Clottu Raymond · Nationalrat · 2018-06-11
Clottu Raymond · Nationalrat · Neuenburg · Fraktion der Schweizerischen Volkspartei · 2018-06-11
Wortprotokoll
Lors de sa séance des 2 et 3 février 2017, notre commission a débuté l'étude du nouveau modèle qu'elle avait fait élaborer par l'administration dans le cadre du projet "LAMal. Renforcement de la qualité et de l'économicité", projet que le Conseil des Etats avait jugé inutile et sur lequel il n'était pas entré en matière, par 26 voix contre 16, lors de la session d'été 2016. Lors de la discussion par article, notre commission a décidé de mettre davantage à contribution les fournisseurs de prestations ainsi que les assureurs. Elle propose ainsi, sans opposition, d'appliquer au secteur ambulatoire un principe existant déjà dans le secteur hospitalier: les tarifs et les prix sont déterminés en fonction de la rémunération des fournisseurs de prestations qui délivrent la prestation considérée avec la qualité nécessaire, de manière efficiente et avantageuse. Dans le domaine hospitalier, ce principe avait permis de recueillir et de comparer de manière standardisée des informations concernant la qualité. En outre, notre commission propose d'obliger les fournisseurs de prestations et les assureurs à conclure des conventions nationales relatives au développement de la qualité, conventions qui devront être vérifiées par la Confédération et qui seront contraignantes pour l'ensemble des fournisseurs de prestations. Si ces derniers ne respectent pas les règles du développement de la qualité, leurs prestations ne seront pas prises en charge par l'assureur-maladie. [PAGE 908]
Avant de poursuivre la discussion par article, lors d'une prochaine séance, notre commission avait souhaité entendre les représentants des cantons et des assureurs afin notamment d'étudier une question primordiale, celle de savoir qui financerait les mesures de développement de la qualité dont les coûts sont estimés à quelque 20 millions de francs par an. Ces auditions ont été effectuées par notre commission en avril et mai 2017. En août 2017, notre commission a décidé à l'unanimité de poursuivre le chemin entamé, à savoir la discussion par article.
Lors de sa séance des 21, 22 et 23 février derniers, notre commission a poursuivi la discussion par article de ce projet.
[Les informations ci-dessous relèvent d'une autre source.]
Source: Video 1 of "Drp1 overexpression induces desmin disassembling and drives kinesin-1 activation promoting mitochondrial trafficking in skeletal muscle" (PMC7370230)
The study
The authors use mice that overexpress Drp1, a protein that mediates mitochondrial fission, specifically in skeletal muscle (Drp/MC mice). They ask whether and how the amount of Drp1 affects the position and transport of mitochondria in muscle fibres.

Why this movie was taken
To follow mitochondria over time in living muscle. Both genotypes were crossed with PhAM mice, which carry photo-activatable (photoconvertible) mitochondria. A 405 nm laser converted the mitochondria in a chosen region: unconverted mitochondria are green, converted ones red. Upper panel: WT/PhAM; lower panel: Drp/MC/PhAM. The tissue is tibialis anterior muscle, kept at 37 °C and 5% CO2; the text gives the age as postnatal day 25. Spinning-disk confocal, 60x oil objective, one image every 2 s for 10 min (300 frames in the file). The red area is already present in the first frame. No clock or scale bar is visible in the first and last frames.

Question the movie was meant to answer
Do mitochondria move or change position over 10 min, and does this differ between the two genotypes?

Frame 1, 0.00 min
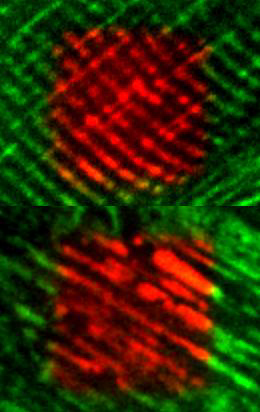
Each muscle fibre is packed with contractile myofibrils, and its mitochondria sit in the narrow spaces between them, supplying ATP close to myosin and the calcium pumps. In mature mammalian muscle, many lie in pairs beside the Z-lines, with others forming columns along the fibre. Drp1 assembles on the outer membrane and constricts mitochondria until they divide. PhAM mice carry the photoconvertible protein Dendra2 in the mitochondrial matrix, so converting one patch marks a starting population. Converted signal appearing outside it would indicate transport, or matrix exchange through fusion.

At the start, wild-type mitochondria form a fine lattice of small elements in regular rows crossed by thin strands, as expected if sarcomeres set their positions. In the Drp1-overexpressing muscle that lattice is largely missing: mitochondria form parallel columns, probably along the fibre, some swelling into thick masses. Mitochondria along the fibre axis are normal in young mouse muscle before postnatal remodelling, and adult muscle of this strain lacks most inner mitochondria and contains some swollen ones (PMC4669802). The columns may therefore be an immature layout that persisted, and the masses could be clusters or swollen single mitochondria. Columns crossing the patch edge change abruptly from converted to unconverted, whereas Dendra2 would spread quickly through one continuous matrix, so they probably contain separate compartments. Partial conversion at the beam edge could also give mixed signal. Movement cannot yet be judged.

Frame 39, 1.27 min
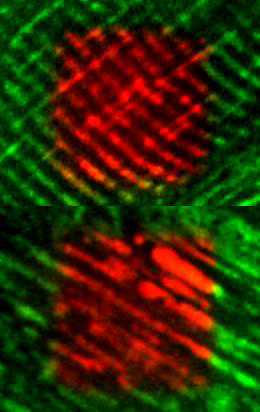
Mitochondria in both genotypes hold their places over this first 76 s. The wild-type lattice keeps its rows, and the thick masses and columns in the Drp1-overexpressing fibres keep their shape and spacing. The slight shift is shared by neighbouring mitochondria, so it is tissue drift rather than transport, and small changes in the wild-type cross-strands fit a slight focus change. Such stillness is expected in muscle, where myofibrils leave little room and, from other work, tethers to the sarcoplasmic reticulum and desmin filaments hold mitochondria in place.

The converted/unconverted border also stays sharp in the Drp1 columns, including at the unconverted tip of the largest mass. Free matrix protein usually spreads across a continuous mitochondrion within seconds, so this strengthens the case that these columns contain separate mitochondria, or at least compartments that are not exchanging matrix. No fission, fusion or crossing of the border is visible, though slower exchange could still emerge.

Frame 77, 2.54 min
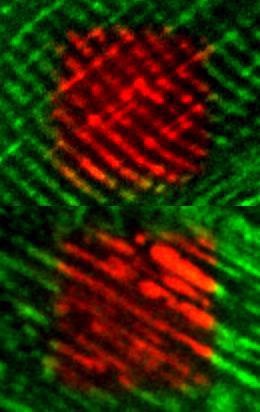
Mitochondria in both genotypes stay anchored over this second interval of about 76 s: none leaves its row or column, and no converted mitochondrion appears beyond the patch. Stillness over two and a half minutes argues against frequent long-range transport in either muscle, although rare or slower moves remain possible.

In the wild-type fibre, a thin strand crossing between rows near the patch centre stands out slightly more than before. It already had the same ends and length at the start, so this is an existing thin mitochondrion or tubule seen more clearly, not one that has grown.

The clearer change is in the Drp1-overexpressing fibre. The largest mass shows a faint waist on the flank away from its neighbour, its inner end reaches about 0.5 µm further than at the start (taking the wild-type row spacing as a 2 µm sarcomere), and the gap to its neighbour begins to fill. Its unconverted tip has stayed in place. This could be slow reshaping or a different depth of the same mass coming into view, and the waist is too slight to call fission. The tip still has not visibly mixed with the converted part, so the case for separate matrix compartments holds.

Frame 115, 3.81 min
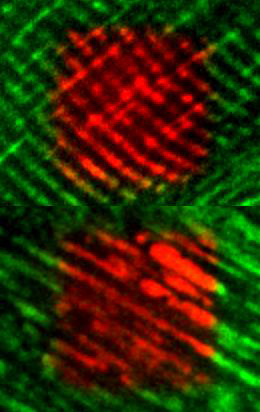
Mitochondria in both genotypes remain anchored through nearly four minutes: the wild-type rows and the Drp1 columns keep their order, most of their shift is shared by the whole field, and no converted mitochondrion leaves the patch. The wild-type cross-strand keeps its ends and length while becoming gradually clearer, which favours a slow focus change over growth.

In the Drp1-overexpressing fibre, the waist in the largest mass persists on one flank at about a quarter of a micrometre deep and hardly changes in this interval, so fission is not visibly advancing. In cultured cells, a Drp1-driven constriction typically completes within tens of seconds to a few minutes. Excess Drp1 therefore does not mean visibly constant division here, since the protein must also be recruited and activated at the membrane. The gap between this mass and its neighbour goes on filling slowly, through approach, reshaping or a change in the depth being seen. The altered layout as a whole was probably built up earlier, during fibre growth. The mass's unconverted tip still has not mixed with its converted part.

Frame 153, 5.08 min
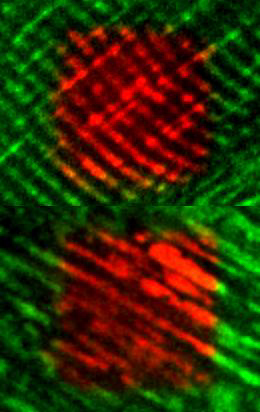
Mitochondria in both genotypes are still anchored halfway through the recording, with no visible transport or completed division or fusion in this interval. The wild-type rows and the Drp1 columns keep their order, and most of the small shift is shared by neighbours. The Drp1 muscle differs in where its mitochondria sit, without showing directed transport on this timescale.

The wild-type cross-strand near the patch centre stays in one place and gains no length; it grows slowly brighter and more even, so it is probably an existing thin mitochondrion or tubule moving into focus.

The mixed-signal rim around the wild-type patch has not widened, so net matrix exchange with unconverted neighbours is too slow to see here. From other work, mitochondria in mouse limb muscle do not travel but can send out thin nanotunnels that fuse with neighbours, in nearly 80% of 30-minute recordings of a small area (PMC3962456), so exchange could still be missed.

In the Drp1-overexpressing fibre, the largest mass keeps its distinct unconverted tip while its gap to the neighbour narrows further. At the patch edge beyond it, a strand brightens equally in converted and unconverted signal, as expected if it is coming into focus rather than mixing.

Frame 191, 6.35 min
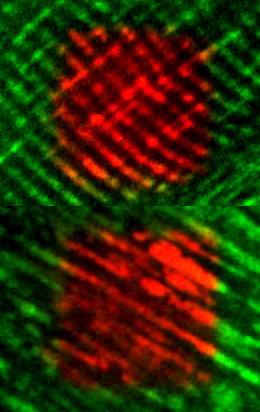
Mitochondria in both genotypes remain anchored past six minutes, with no transport and no division or fusion that can be established. In the wild-type fibre, the cross-strand near the patch centre is slightly more even along its length than before, with no sign of a tubule breaking up.

The Drp1-overexpressing fibre changes more. After a small step in its whole field at about 5.2-5.4 min, a round mitochondrion beside the inner end of the largest mass dims, and the narrow link joining a neighbouring round mass to its column fades by about a quarter. The gap between the largest mass and its neighbour is now only a faint line, with roughly four-fifths of the brightness beside it. Meanwhile the mixed strand at the patch edge keeps brightening. Some mitochondria fading while others appear, starting with a step of the whole field, fits a shift in depth better than several separate fissions and fusions, though local reshaping is not excluded.

The unconverted tip is smaller but still distinct. The muscle shows no contraction either, so this describes resting fibres; the movie cannot say whether activity would shift these mitochondria.

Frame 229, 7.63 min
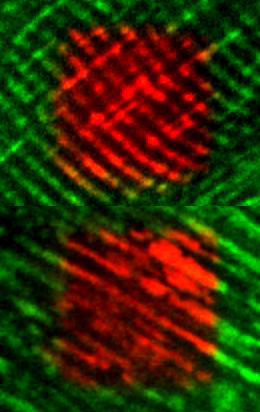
Mitochondria in both genotypes stay in their rows and columns past seven and a half minutes, with no transport and no clear division or fusion. In the wild-type fibre, the cross-strand keeps its place and ends and goes on becoming brighter and more even, as expected for a continuous thin mitochondrion or tubule entering focus.

The wild-type strand that crosses the patch edge also keeps its order of converted, mixed and unconverted segments. The unconverted segment gains no converted signal, so outward matrix exchange along this strand is not visible, and the sharp borders in the Drp1 columns cannot by themselves be credited to excess fission. Strands in both muscles are probably chains of separate mitochondria lined up end to end.

In the Drp1-overexpressing fibre, the round mitochondrion beside the largest mass dims further and spreads out, and the mass's unconverted tip shrinks. Converted signal in the tip falls as well, whereas mixing with the converted part would raise it, so the tip is more likely leaving focus than exchanging matrix. The waist of the mass remains on one flank without completing a division. What separates the genotypes is arrangement and these slow local changes, not visible transport.

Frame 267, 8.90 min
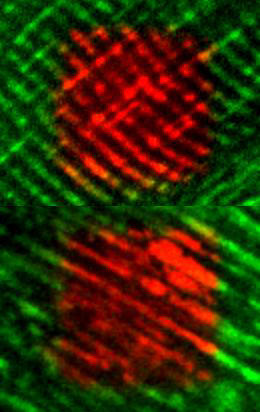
Mitochondria in both genotypes stay anchored to nearly nine minutes, again without visible transport or clear division or fusion. The wild-type cross-strand keeps the same ends and remains thin and unbroken, while the mixed-signal rim is no wider. In the Drp1-overexpressing fibre, the largest mass keeps its waisted outline. The round mitochondrion beside it has nearly faded from view without a track leading away, and the unconverted tip dims further without gaining converted signal; both fit mitochondria slipping out of the focal plane better than travel or mixing.

The stillness does not look like that of dying tissue. Injured fibres commonly hypercontract and their mitochondria swell and round up, yet here the rows and columns keep their spacing and the thick masses, present from the start, do not round up. That is only indirect evidence of health, because matrix Dendra2 reports neither membrane potential nor ATP production.

This movie compares one patch per genotype, and imaging depth or fibre type could contribute to the different layouts. Other work on the same strain supports a Drp1 effect, since its postnatal mitochondrial remodelling is impaired (PMC4669802); that acts over days of growth, beyond what these minutes can show.

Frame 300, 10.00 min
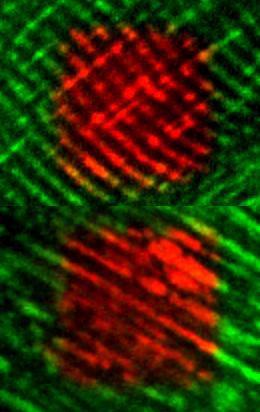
Mitochondria in both genotypes finish the ten minutes in the rows and columns where they began, with no visible transport in this last interval. The wild-type cross-strand is steady in brightness, place and length. In the Drp1-overexpressing fibre the columns hold, but the waist of the largest mass is a little deeper, about 0.4 µm on one flank, and the link between the nearby round mass and its column dims again, to about half its starting brightness. This is the best candidate for a separation, yet the adjoining column fades too, so fission cannot be told from a depth change.

The movie's answer is therefore that resting mitochondria are not visibly transported in either muscle. Once whole-field drift is set aside, the Drp1 field still changes more: typical local shifts over ten minutes are about 0.2 µm, against 0.1 µm or less in wild type (taking the wild-type rows as 2 µm sarcomeres). Focus and tissue deformation probably explain much of this. If Drp1 alters the layout, it probably acts while fibres grow.

The rims rule out extensive outward exchange during the recording, but conversion came before the first frame, so some mixing could already have happened. Moves in depth, or smaller than the optical resolution, would go unseen.

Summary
Muscle fibres hold mitochondria in narrow spaces between myofibrils, where the sarcomeres probably set their positions. In the wild-type fibre they form a regular lattice of rows and cross-strands; in the Drp1-overexpressing muscle they form columns, some swollen into thick masses. Both layouts were present at 0.00 min and persisted to 10.00 min, while each whole field drifted by somewhat less than 1 µm (taking the wild-type row spacing as a 2 µm sarcomere).

Local appearance changed slowly, and more in the Drp1 muscle. A wild-type cross-strand, present from the start, grew steadily clearer without lengthening. In the Drp1 muscle, the largest mass extended by about 1 µm at its inner end, its waist deepened on one flank, and the gap to its neighbour filled. A round mitochondrion beside it faded from about 5 min and was almost gone by 9 min, and a link between another mass and its column lost about half its brightness. Meanwhile a mixed strand at the patch edge brightened equally in converted and unconverted signal. Fading in some places and appearance in others fits focus drift, but local remodelling cannot be excluded. I saw no clear fission, fusion or transport.

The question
Over 10 min, mitochondria showed no visible long-range movement in either genotype. Comparing 0.00, 5.08 and 10.00 min shows this best: rows and columns stay in order, and no converted mitochondrion appears well outside its patch.

Smaller displacements do differ. With whole-field drift removed, typical local shifts were about 0.2 µm in the Drp1 muscle and 0.1 µm or less in wild type, and the Drp1 image lost more of its resemblance to the start. This agrees in direction with the paper's own caption, which reads the movie as increased movement in Drp1 muscle. But the change was concentrated near the upper and lower-left parts of the Drp1 field, where mitochondria also entered or left focus, and shifts along a smooth column are hard to measure. In the paper's cultured myotubes, by contrast, mitochondria plainly change shape and relative position within 10 min.

The movie answers the question partly. It argues against frequent transport in these two patches, and it shows more local change with extra Drp1 but cannot separate true movement from depth drift. One patch per genotype cannot establish a genotype effect. The different layouts fit other work in which postnatal remodelling is impaired in this strain (PMC4669802), so Drp1 probably affects positioning over days of growth.

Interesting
First, strands crossing the patch edge keep abrupt converted-to-unconverted borders in both genotypes, and no converted signal spreads outward. The unconverted tip of the largest Drp1 mass dims without gaining converted signal, which argues against mixing there. They are probably chains of separate mitochondria, or compartments with little exchange. I am moderately confident, since exchange before the first frame is unknown. Nanotunnel fusion is common in another mouse muscle (PMC3962456), so its absence may reflect resolution. Photobleaching within single strands, followed by electron microscopy of the same place, would test this.

Second, the thick Drp1 masses could be clusters of small mitochondria or enlarged single ones. The one-sided waist is compatible with clusters, but swollen mitochondria are reported in adults of this strain (PMC4669802), so I have no strong preference. Outer-membrane labelling with super-resolution imaging, or serial-section electron microscopy, would distinguish them.

Third, the fading link between the round mass and its column could be a slow separation or a depth change. Confidence in fission is low because nearby mitochondria fade too. Fast z-stacks with a myofibril or Z-line marker would tell whether the Drp1 masses truly move or remodel, and repeating them in many fibres would test the genotype difference.

Elle propose, à l'unanimité, que le Conseil fédéral institue une Commission fédérale pour la qualité, au sein de laquelle siégeront les représentants des cantons, des fournisseurs de prestations, des assureurs, des assurés ainsi que d'autres professionnels de la santé. Cette commission aura pour tâche de réaliser les objectifs du gouvernement en matière de développement de la qualité; elle devra conseiller les autorités, les fournisseurs de prestations et les assureurs. Elle pourra aussi charger des tiers de développer des indicateurs de qualité.
S'agissant du financement, notre commission propose par 15 voix contre 8 et 1 abstention que les coûts soient pris en charge à parts égales par la Confédération et par les cantons. Une minorité Humbel propose un financement à raison d'un tiers chacun par la Confédération, les cantons et les assureurs.
Notre commission est favorable à ce que les fournisseurs de prestations puissent être sanctionnés s'ils ne respectent pas les exigences d'économicité et de qualité. Elle propose, par 13 voix et 9 abstentions, que le Conseil fédéral affecte le produit des amendes et des sanctions aux mesures de qualité.
Lors de notre séance des 19 et 20 avril derniers, notre commission a achevé la discussion par article de ce projet et l'a adopté lors du vote sur l'ensemble, par 19 voix contre 4.
Au cours des derniers mois, notre commission a élaboré son propre modèle, en vue de renforcer la qualité dans le domaine de la santé. Afin d'avoir une lecture plus lisible, nous avons différencié les propositions du Conseil fédéral des propositions de notre commission.
Je vous invite à suivre les propositions de la majorité de notre commission, à savoir à biffer les articles 58a à 58f du projet du Conseil fédéral, et à ajouter les articles 58e à 58m proposés par la majorité de la commission, pour un renforcement du rôle joué par chaque acteur de l'assurance-qualité d'une part, pour un renforcement du partenariat tarifaire d'autre part, et enfin pour un renforcement de la qualité des indications. Je rappelle qu'une minorité Humbel propose à l'article 58l un financement à raison d'un tiers par la Confédération, un tiers par les cantons et un tiers par les assureurs, avec bien entendu un effet sur les primes pour ces derniers.
Enfin, concernant la proposition Moret, nous avons amplement discuté de la thématique en question, et la commission propose une solution différente.
Je vous invite à entrer en matière et à suivre la majorité de la commission.